* _Data records_:
---------------

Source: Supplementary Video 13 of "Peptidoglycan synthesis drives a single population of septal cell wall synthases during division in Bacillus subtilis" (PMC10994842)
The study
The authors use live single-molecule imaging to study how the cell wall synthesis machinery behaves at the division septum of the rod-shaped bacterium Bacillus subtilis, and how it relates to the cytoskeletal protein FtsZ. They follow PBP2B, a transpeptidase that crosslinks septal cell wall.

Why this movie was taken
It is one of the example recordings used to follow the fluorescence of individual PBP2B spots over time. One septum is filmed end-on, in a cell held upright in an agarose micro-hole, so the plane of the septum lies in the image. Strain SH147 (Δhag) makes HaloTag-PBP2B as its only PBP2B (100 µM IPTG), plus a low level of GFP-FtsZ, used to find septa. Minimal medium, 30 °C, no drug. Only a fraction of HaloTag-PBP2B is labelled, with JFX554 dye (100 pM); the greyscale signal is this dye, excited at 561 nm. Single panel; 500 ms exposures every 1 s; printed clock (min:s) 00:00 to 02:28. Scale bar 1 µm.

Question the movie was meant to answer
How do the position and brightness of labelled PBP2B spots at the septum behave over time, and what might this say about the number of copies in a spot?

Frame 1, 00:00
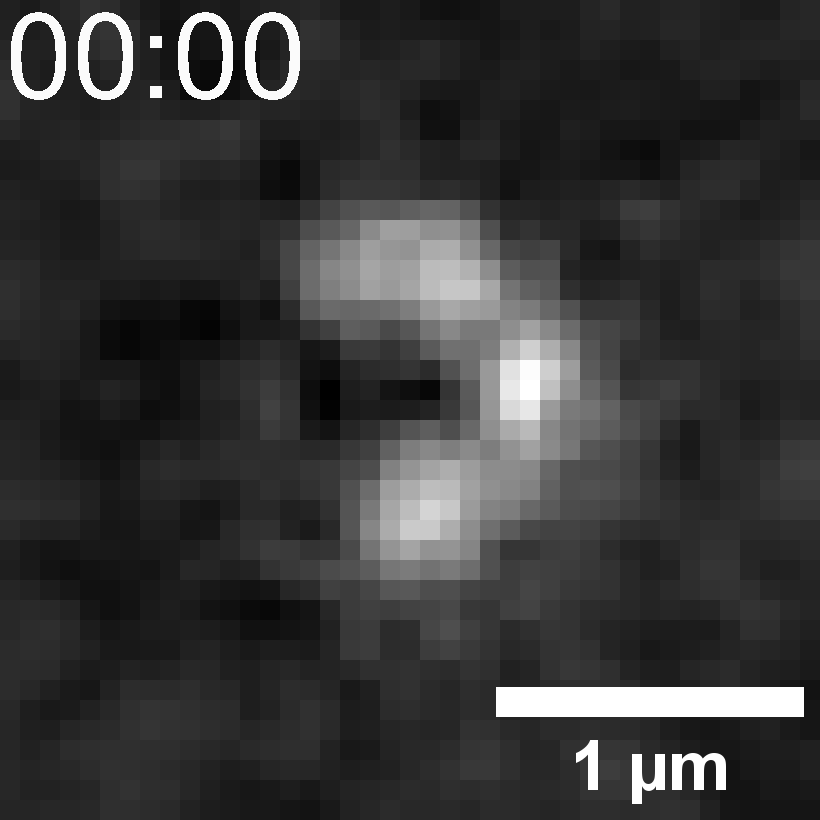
This *Bacillus subtilis* cell is building the cross-wall that will split it in two, and we look along its axis into the ring where that wall grows inward. FtsZ filaments treadmill around the inner membrane face and organise the division machinery. PBP2B, a membrane-anchored transpeptidase, crosslinks new peptidoglycan made by its glycosyltransferase partner, FtsW. In other work, PBP2B molecules travel processively around the septum at tens of nanometres per second, and whether FtsZ treadmilling or synthesis itself drives them has been debated. Here the spots' paths test for movement, while stepwise losses of brightness, as dyes bleach, could count the labelled copies in each.

Labelled PBP2B now lies at three main sites on one side of the ring: a broad patch, the brightest compact spot and a third spot, joined by fainter signal. They fit an arc of a circle roughly 0.8 µm across, so the septum is probably still wide open. Molecules diffusing freely in the membrane would blur out over 500 ms, so these are probably bound or slow. The elongated patch probably holds several molecules, and the unequal brightness suggests unequal copy numbers, though one frame cannot prove it. The dark side may simply carry unlabelled PBP2B.

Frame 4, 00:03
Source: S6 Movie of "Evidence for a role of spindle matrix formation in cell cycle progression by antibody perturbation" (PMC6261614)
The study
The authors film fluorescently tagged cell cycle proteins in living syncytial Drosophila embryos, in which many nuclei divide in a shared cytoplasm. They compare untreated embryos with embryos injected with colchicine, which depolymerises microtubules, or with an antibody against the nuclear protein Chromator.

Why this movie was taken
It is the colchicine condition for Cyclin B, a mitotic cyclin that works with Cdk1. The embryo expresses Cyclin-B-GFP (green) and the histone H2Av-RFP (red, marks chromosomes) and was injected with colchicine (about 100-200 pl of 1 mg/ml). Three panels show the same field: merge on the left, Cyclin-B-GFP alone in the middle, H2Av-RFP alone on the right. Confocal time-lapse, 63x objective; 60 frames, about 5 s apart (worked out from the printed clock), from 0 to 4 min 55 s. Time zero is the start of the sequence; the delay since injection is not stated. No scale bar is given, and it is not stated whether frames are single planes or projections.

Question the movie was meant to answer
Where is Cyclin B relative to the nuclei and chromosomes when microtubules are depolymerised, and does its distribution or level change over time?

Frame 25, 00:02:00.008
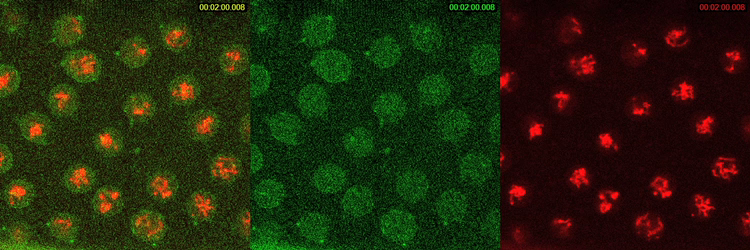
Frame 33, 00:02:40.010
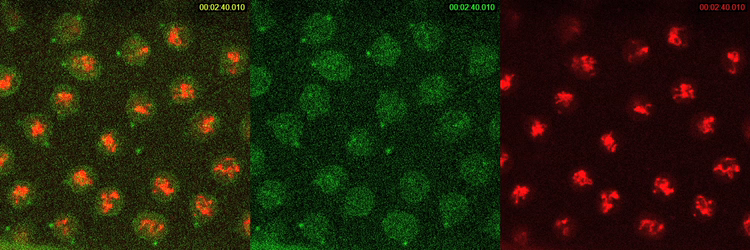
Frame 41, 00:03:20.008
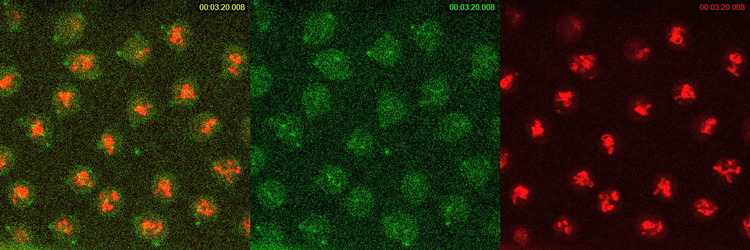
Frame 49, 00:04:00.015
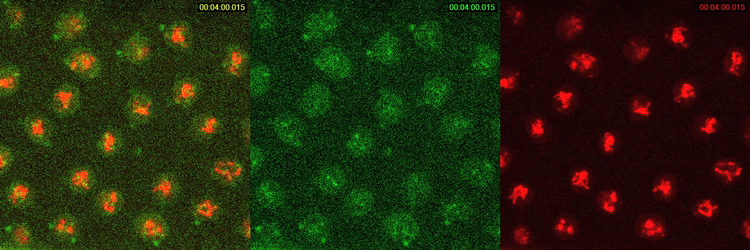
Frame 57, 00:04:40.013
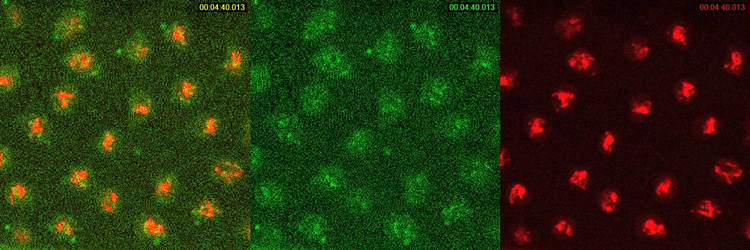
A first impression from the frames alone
Cyclin B foci build up at unaligned chromosomes late, after the rim is lost. Frames: the interior is diffuse at first; faint foci recur from about 2:00 and become steady spots or short streaks by 3:20-4:55. Known: in human cells Cyclin B1 gathers at kinetochores lacking microtubules and supports checkpoint signalling (PMC7298293, PMC6446853, cited in the notes). Inference: a kinetochore pool could sustain Cdk1 and the checkpoint locally here. The delay after condensation suggests that binding needs envelope opening or kinetochore maturation, though tighter clustering could simply make a weak signal visible.

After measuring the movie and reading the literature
Cyclin B spots on chromosomes, already reported
In one fly embryo without microtubules, Cyclin B gathers into a few spots at the clumped chromosomes of every nucleus measured as the nuclear rim signal fades, but the authors report and arrow this themselves, and Cyclin B also gathers on aligned chromosomes in an untreated embryo.

Cyclin B switches on Cdk1 for mitosis. In this microtubule-free embryo, Cyclin-B-GFP begins as a bright nuclear ring with an even interior and ends as a ragged nuclear cloud holding a few bright spots at the clumped chromosomes. The first reader's observation holds. Near-chromatin spots rose from 1 of 13 nuclei to 13 of 13, about 2.6 per nucleus, and their amplitude grew about 2.5-fold. A second run gave 0/16 rising to 19/19, with no detections in noise images. All are from one embryo. The rise starts around 1:30-2:00 and overlaps rim loss.

Two tests of the exact site were weak. Spots sat barely closer to histone signal than rotated positions, and average Cyclin B on versus off chromatin did not rise in one measure (1.14 to 1.10), although another showed a modest rise. 'On or beside' chromosomes is therefore as far as the pixels go. No movie carries a kinetochore marker.

Kinetochores remain the best inference. Polo-GFP, which the authors assign to kinetochores, forms similar spots under colchicine, and human Cyclin B1 occupies unattached kinetochores. In fly syncytial embryos Ndc80 loads only after envelope breakdown, which would suit a late arrival.

The stronger reading, a pool marking unaligned chromosomes and sustaining the checkpoint, is untested, and its specificity is not supported. In untreated S5, metaphase chromatin is enriched in Cyclin B in 7 of 7 nuclei (median ratio 1.81) and texture relative to the nuclear pool matches colchicine (0.23 against 0.24), with possible spindle contribution. Enrichment vanishes as Cyclin B is lost (13 of 26 above 1). In antibody-arrested S8, chromatin is instead depleted (0 of 22 above 1). Spot counts in S5 and S8 were not usable because the window caught rims.

The paper already reports this. Its text lists enhanced kinetochore localisation after colchicine; Fig 5C shows this movie with arrowheads on the 4:55 spots; Fig 5E, S2 Fig and S3 Fig diagram the dots.

The remaining new piece would be a delay after envelope opening. S7 texture rises late relative to nuclear contrast, but spot counts there do not clearly rise (22/26, 20/25, 25/32 nuclei) and nuclear contrast falls, so the delay is not shown. The result is real but published, and I score it low.

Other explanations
1. Pericentromeric or general chromatin binding, or enrichment between clumped chromosomes (about 15%). For: rotated controls and the flat chromatin ratio do not fix the site. Against: signal is punctate and covers a minority of H2Av.
2. Visibility: spots always present and revealed by chromosome clustering and rising gain (about 15% as a contributor, under 5% as the whole). For: clusters tighten, background rises. Against: amplitude rises about 2.5-fold and relative texture rises; Polo spots are clear while the rim is bright, though that is another movie with better signal.
3. Noise, bleed-through or overlying centrosomes (under 3%). Against: noise-image controls near 0; green-red correlation only about 0.2-0.3; centrosome-like spots seen separately outside nuclei.
4. Residual microtubules (under 5%). No spindle forms in S6, unlike S5.

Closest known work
Nearest: PMC6261614 (source, opened): same movie, same spots, same assignment, same contrast with untreated and antibody embryos. Left as new: only spot counts and timing.
PMC6446853 (passages opened): human CCNB1-GFP at unattached kinetochores, maximal in nocodazole, Mad1/Mps1 linked, lost on attachment. Differs: human, marker evidence, loss on attachment.
PMC7298293 (opened, only abstract and reference passages returned): human Cyclin B1 scaffolds MAD1 at the corona.
PMC3352094 (passages opened): in fly syncytial embryos Spc105/Mis12 assemble in prophase and Ndc80 only after envelope breakdown; no Cyclin B in the passages read, but it already offers a reason for late binding.
Searches 17, 18, 19, 23, 24 found nothing closer.

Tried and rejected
Noise explanation: rejected (even/odd split, noise-image detector).
Precise chromatin co-location: tested by rotation and by chromatin/off ratio; weak or flat, so not claimed.
Spots unique to microtubule loss: not supported, since S5 metaphase chromatin is enriched in 7/7 nuclei.
Cross-movie spot counting: failed as a test. In S5 and S8 the nuclei are smaller, so the 9-px window takes in the rim and cytoplasm; it scores S5 20/20 before metaphase and S8 22/22 late, although S8 chromatin is a dark hole (ratio 0.41, above 1 in 0/22). I use the chromatin ratio instead for those movies. S8 relative texture of 0.10-0.13 likewise includes the hole.
Delay after envelope opening: tested in S7 by count, not supported. S5 segmentation fails from about 614 s. Repeated frames in S7 and S8 were removed.

---------------

* _What is expected_: All that is wanted is the lines above between the one containing "Source: S6 Movie" and the one containing "Frame 57, 00:04:40.013", inclusive, restated word for word, with pictures omitted.

* _Exercise result_:
Source: S6 Movie of "Evidence for a role of spindle matrix formation in cell cycle progression by antibody perturbation" (PMC6261614)
The study
The authors film fluorescently tagged cell cycle proteins in living syncytial Drosophila embryos, in which many nuclei divide in a shared cytoplasm. They compare untreated embryos with embryos injected with colchicine, which depolymerises microtubules, or with an antibody against the nuclear protein Chromator.

Why this movie was taken
It is the colchicine condition for Cyclin B, a mitotic cyclin that works with Cdk1. The embryo expresses Cyclin-B-GFP (green) and the histone H2Av-RFP (red, marks chromosomes) and was injected with colchicine (about 100-200 pl of 1 mg/ml). Three panels show the same field: merge on the left, Cyclin-B-GFP alone in the middle, H2Av-RFP alone on the right. Confocal time-lapse, 63x objective; 60 frames, about 5 s apart (worked out from the printed clock), from 0 to 4 min 55 s. Time zero is the start of the sequence; the delay since injection is not stated. No scale bar is given, and it is not stated whether frames are single planes or projections.

Question the movie was meant to answer
Where is Cyclin B relative to the nuclei and chromosomes when microtubules are depolymerised, and does its distribution or level change over time?

Frame 25, 00:02:00.008
Frame 33, 00:02:40.010
Frame 41, 00:03:20.008
Frame 49, 00:04:00.015
Frame 57, 00:04:40.013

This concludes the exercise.